There is nothing irrational per se in imputing an uncompromising, saintly mentality to people engaged in devising distributive institutions; saints can be as rational or as irrational as sinners. The problem is rather that, unlike salvation which has profound meaning and content for the believer, the life-plan is emptied of
content if it must be abstracted from command over primary goods (i.e. if the latter are to be stopped from serving as ends); can it still be sustained that it is the goal of the rational man to fulfil it, though it looks an unexplained eccentricity to want to do so? Besides this, it is hardly worth mentioning that interpreting the life-plan as an ultimate end, and an all-or-nothing affair at that, is forbidden by Rawls's own view that it is a mosaic of sub-plans which are fulfilled separately and perhaps also successively (see chapter VII), i.e. not an indivisible goal in which you either succeed or fail.
3.4.8 The significance of this question resides in the role three specific psychological assumptions are called upon to play in making rational people "choose maximin." Take the last two first. We are told (1) that "the person choosing... cares very little, if anything, for what he might gain above the minimum stipend" (p. 154), and
(2) that he rejects alternative choices which involve someprobability, however minute, that he might get less than that, because "the rejected alternatives have outcomes that one can hardly accept" (p. 154). If these two assumptions were to be interpreted literally, the choosers would behave as if they had the single-point objective of climbing to a chosen mountain-top. They would go for a critical quantity (index number) X of primary goods like for a pair of nailed boots; less would be useless and more pointless.

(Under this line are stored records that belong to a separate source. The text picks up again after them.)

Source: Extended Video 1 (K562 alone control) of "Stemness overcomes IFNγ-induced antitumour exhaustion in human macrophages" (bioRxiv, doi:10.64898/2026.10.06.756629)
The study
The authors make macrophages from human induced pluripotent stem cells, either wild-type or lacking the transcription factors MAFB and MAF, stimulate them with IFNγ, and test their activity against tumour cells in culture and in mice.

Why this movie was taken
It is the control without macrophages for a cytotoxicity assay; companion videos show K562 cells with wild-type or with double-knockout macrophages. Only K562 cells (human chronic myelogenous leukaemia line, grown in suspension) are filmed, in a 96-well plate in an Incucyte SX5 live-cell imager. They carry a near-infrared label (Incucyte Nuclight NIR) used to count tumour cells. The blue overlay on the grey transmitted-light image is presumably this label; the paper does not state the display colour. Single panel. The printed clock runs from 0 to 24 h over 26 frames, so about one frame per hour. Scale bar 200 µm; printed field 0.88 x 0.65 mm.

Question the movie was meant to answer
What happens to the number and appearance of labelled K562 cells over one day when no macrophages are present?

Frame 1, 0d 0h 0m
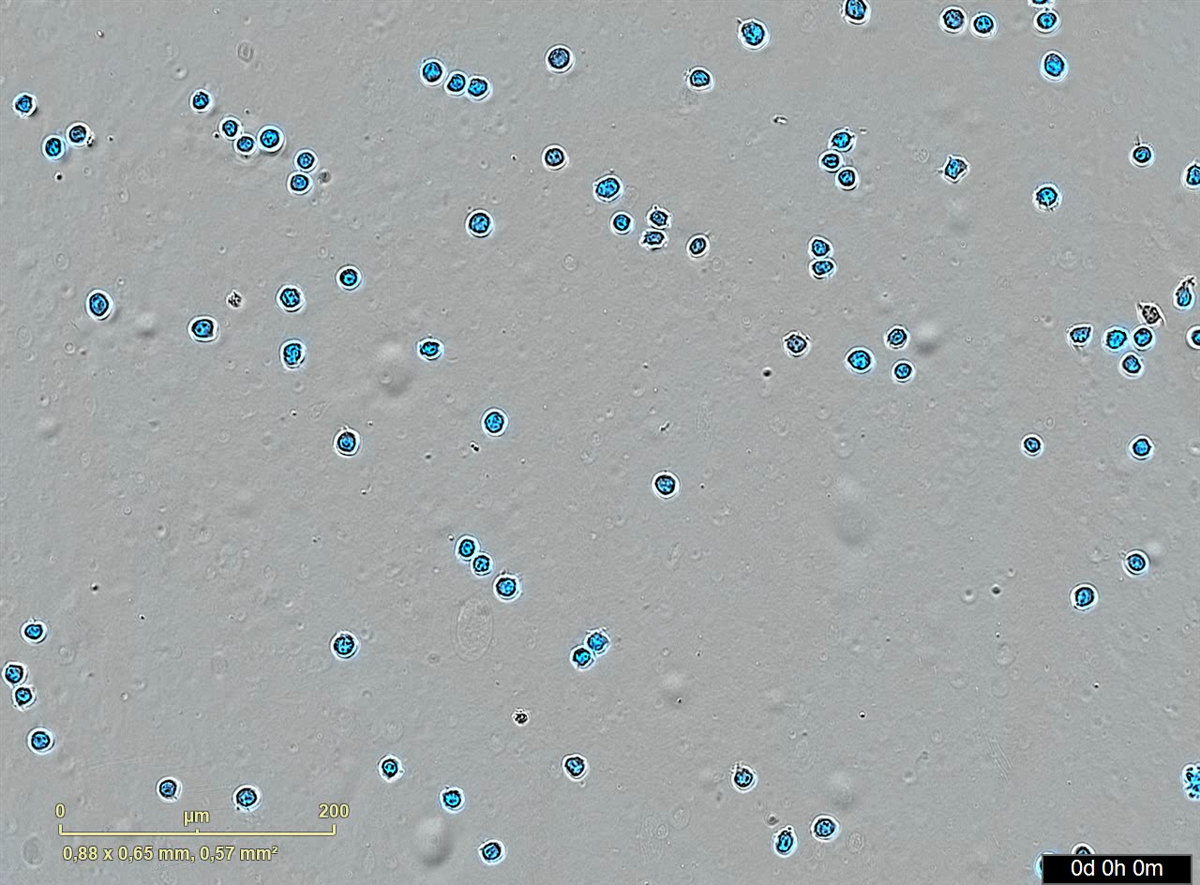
K562 cells are leukaemic blasts driven by the BCR-ABL fusion kinase, whose constant signalling keeps them dividing and surviving without normal growth-factor control. They grow in suspension, so here they have settled on the well floor without spreading, and in other cultures they double in roughly a day. Nuclight reporters are normally confined to the nucleus, and the label fills the centre of most cells inside a thin unlabelled rim, as expected of blasts with a large nucleus and little cytoplasm. Each labelled body can therefore be counted as one tumour cell that still holds its reporter.

With no macrophages to engulf or kill them, the cells should reveal their own balance of division and spontaneous death, the baseline for judging killing in the companion wells.

The population starts sparse and mostly healthy: roughly 80 cells, most round, smooth-edged and labelled, with ample space to grow. Pairs and short chains may be recent daughters or cells that settled together; one frame cannot tell. A few cells bear small surface protrusions or angular outlines, which living K562 can also show. A few small, granular bodies with little or no label are probably cells that died before filming, so some background death is already present.

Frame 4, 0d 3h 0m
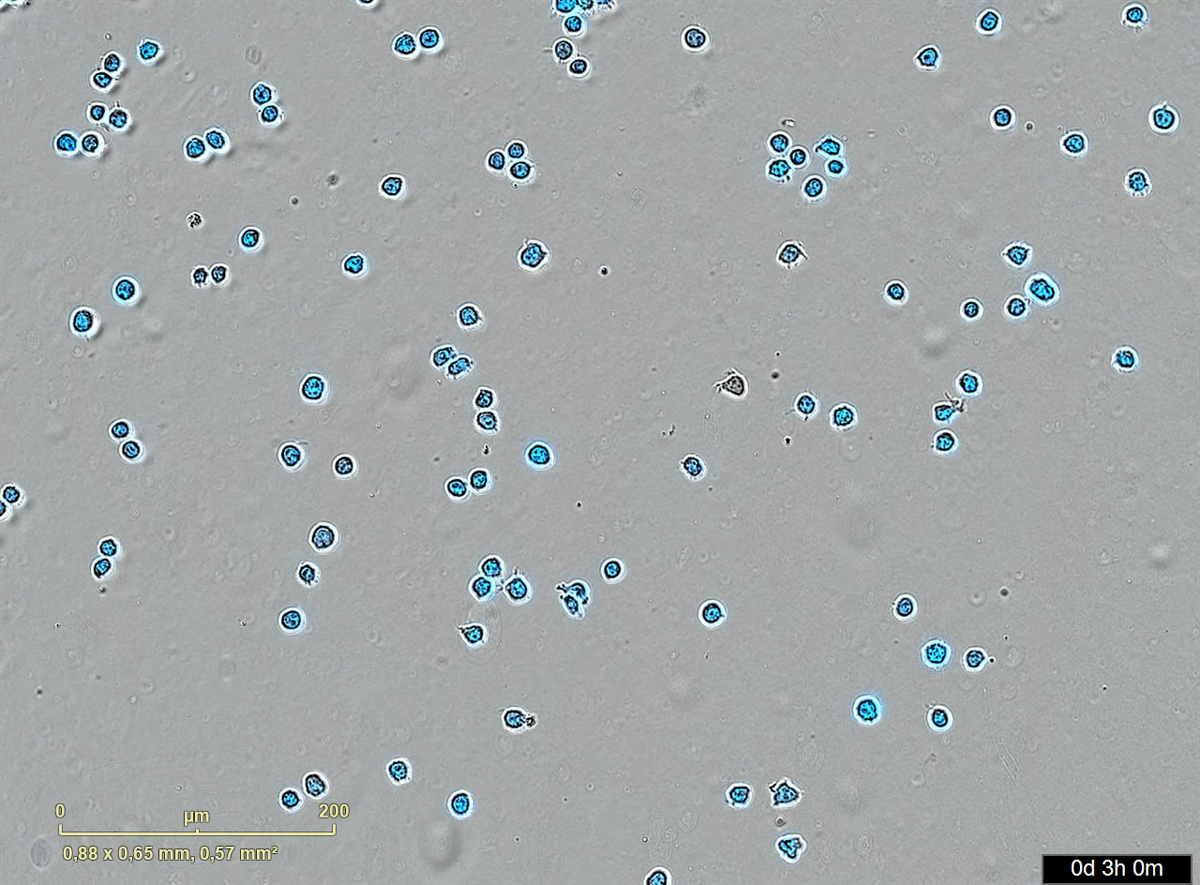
The K562 population is holding its own and probably already dividing: about 100 cells are in view against roughly 80 at the start, nearly all still labelled. A one-day doubling would add only 7 or 8 cells in three hours, so division cannot explain the whole rise. The cells barely grip the well floor and shift tens of micrometres or more between hourly frames while fixed debris stays put, so medium currents probably carry some in and out of view.

The best candidate division is at upper left. An enlarged cell beside a small pair has pale label spread through most of its body at 1 h; by 2 h two similar labelled cells sit in almost the same place, still touching at 3 h. Drift leaves the parentage inferred, but this is the course expected if the nuclear envelope breaks down, releases the reporter and re-forms in two daughters.

Several cells have become angular or carry tufts of fine processes, yet keep their label, so this probably reflects active membrane rather than death. One intact but unlabelled cell may have lost its reporter or never expressed it well. A small dead body has stayed in place while a labelled cell came to lie against it, so that contact is not fresh fragmentation. There is no wave of death.

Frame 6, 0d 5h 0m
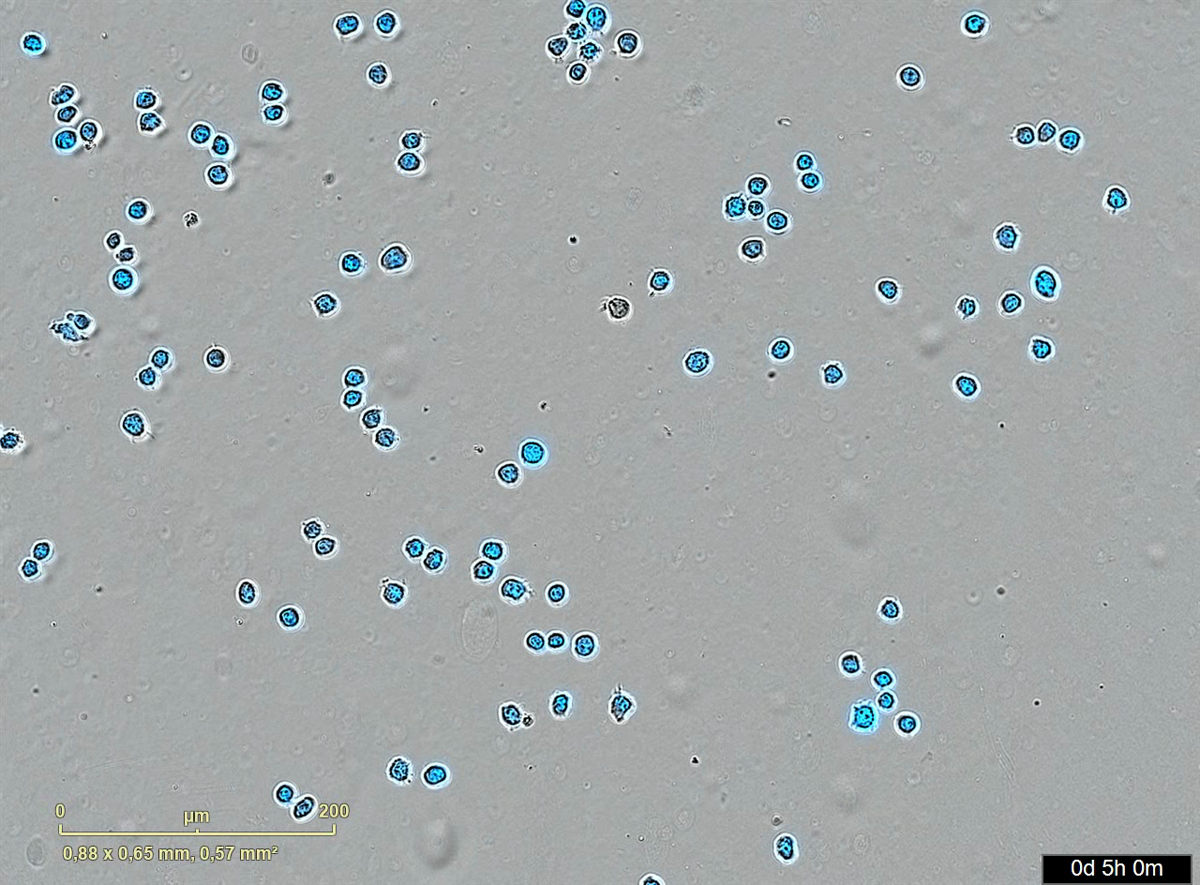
The K562 population is holding steady: about 100 intact cells remain in view, nearly all labelled, with no new wave of death. Two hours would add only about six cells at a one-day doubling, and exchange across the field edges could hide that.

A candidate division is in the sparse lower cluster, where a large, strongly labelled cell gives way within an hour to two small touching ones, though drift leaves their parentage unproven. At upper left, a large, smooth, labelled cell becomes by 5 h a ragged body with blebs and two parts, still labelled, while its neighbour hardly moves. It could be dividing or starting to die. A brighter cell in the lower cluster goes from smooth to spiky and angular while keeping its label, so this is probably membrane activity, though early damage is possible.

Neighbouring cells, including the unlabelled one, drift together by up to about 100 µm, supporting passive transport by currents; others barely move, probably because they adhere weakly. The unlabelled cell stays intact, which favours reporter loss over death. One labelled cell touches a small dead body and then moves past, leaving it uneaten, as expected without phagocytes.

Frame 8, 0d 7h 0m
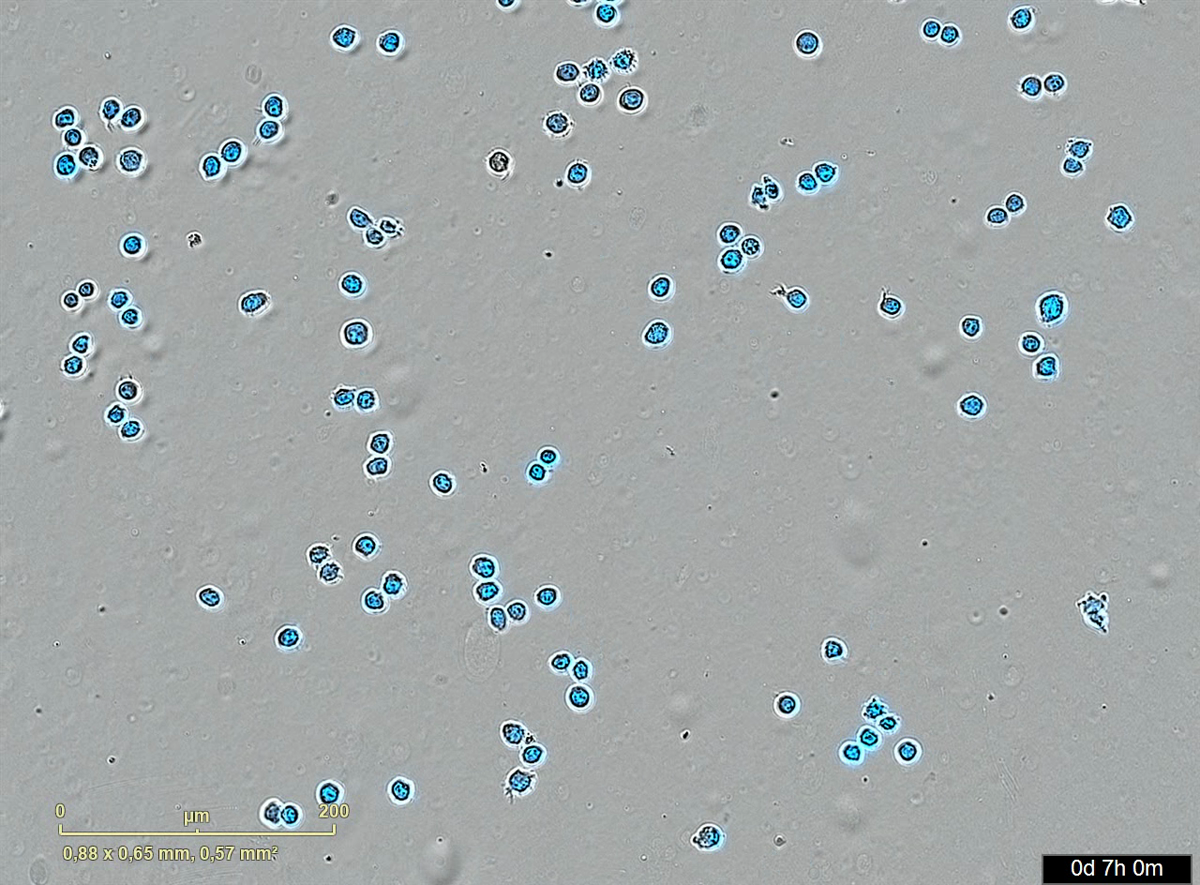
The K562 cells are dividing: two strongly labelled, enlarged cells each become two smaller labelled cells within the first hour. One, smooth and round near the middle of the field, leaves a touching pair in its place that drifts but stays together at 7 h. The other is the bright, spiky cell in the lower cluster. That cluster goes from six cells to seven and stays at seven. Its successful division argues against the early damage suggested earlier, so a ragged outline alone does not mark a dying cell.

The ragged body at upper left supports this: two labelled cells lie in its place at 6 h and are smooth at 7 h, so it was probably dividing. An enlarged, bright cell just above it also appears to give way to two by 7 h.

Both daughters inherit the label, as expected if the reporter is shared out when the nucleus re-forms. Rounding and a label filling the cell probably reflect mitosis, but hourly frames miss spindle and cleavage. Another large, bright cell, at the right, remains undivided.

The population is still just over 100, so drift can mask these small gains. A ragged, weakly labelled body now present toward one side may be dying, but probably drifted in. The unlabelled cell stays intact as it drifts.

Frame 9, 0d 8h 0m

3.4.9 If, in addition, they knew that opting for a society with a maximin-governed distribution of primary goods (income) would in fact produce for its least-advantaged members the critical stipend X, they would choose it regardless of the relative probabilities of getting a bigger, equal or smaller stipend in other kinds of societies. If worse alternatives are simply unacceptable and better ones leave you cold, it could not possibly matter how probable they are. Your maximand is discontinuous. It is the single number X. If you can get it at all, you take it. Talking of a "maximin" strategy and of "choice in the face of uncertainty" is the very paradigm of the red herring.
(What happens if a maximin-principled society turns out not to be rich enough to assure for everybody a high enough minimum stipend, such as X, sufficient to let them fulfil their life-plans? Rawls is satisfied that since such a society is both reasonably just and reasonably efficient, it can safely guarantee X for everybody [pp. 156 and 169]; the certitude of X, then, is a preferred alternative to facing incertitude.
This, of course, is as it may be. A society may be efficient, yet quite poor-the successive Prussias of Frederick William I and of Erich Honecker would probably both fit this bill-and people in the original position have no clue whether the efficient and just society they are about to devise might not be quite poor, too. James Fishkin takes the view that if a society can guarantee everybody's satisfactory minimum, it is a society of abundance "beyond justice."*39 On the other hand, if the stipend guaranteed by enacting maximin fell short of the critical X, people could not both regard the meagre guaranteed stipend as one they "can hardly accept" yet rationally choose it in preference to non-guaranteed, uncertain but more acceptable alternatives.)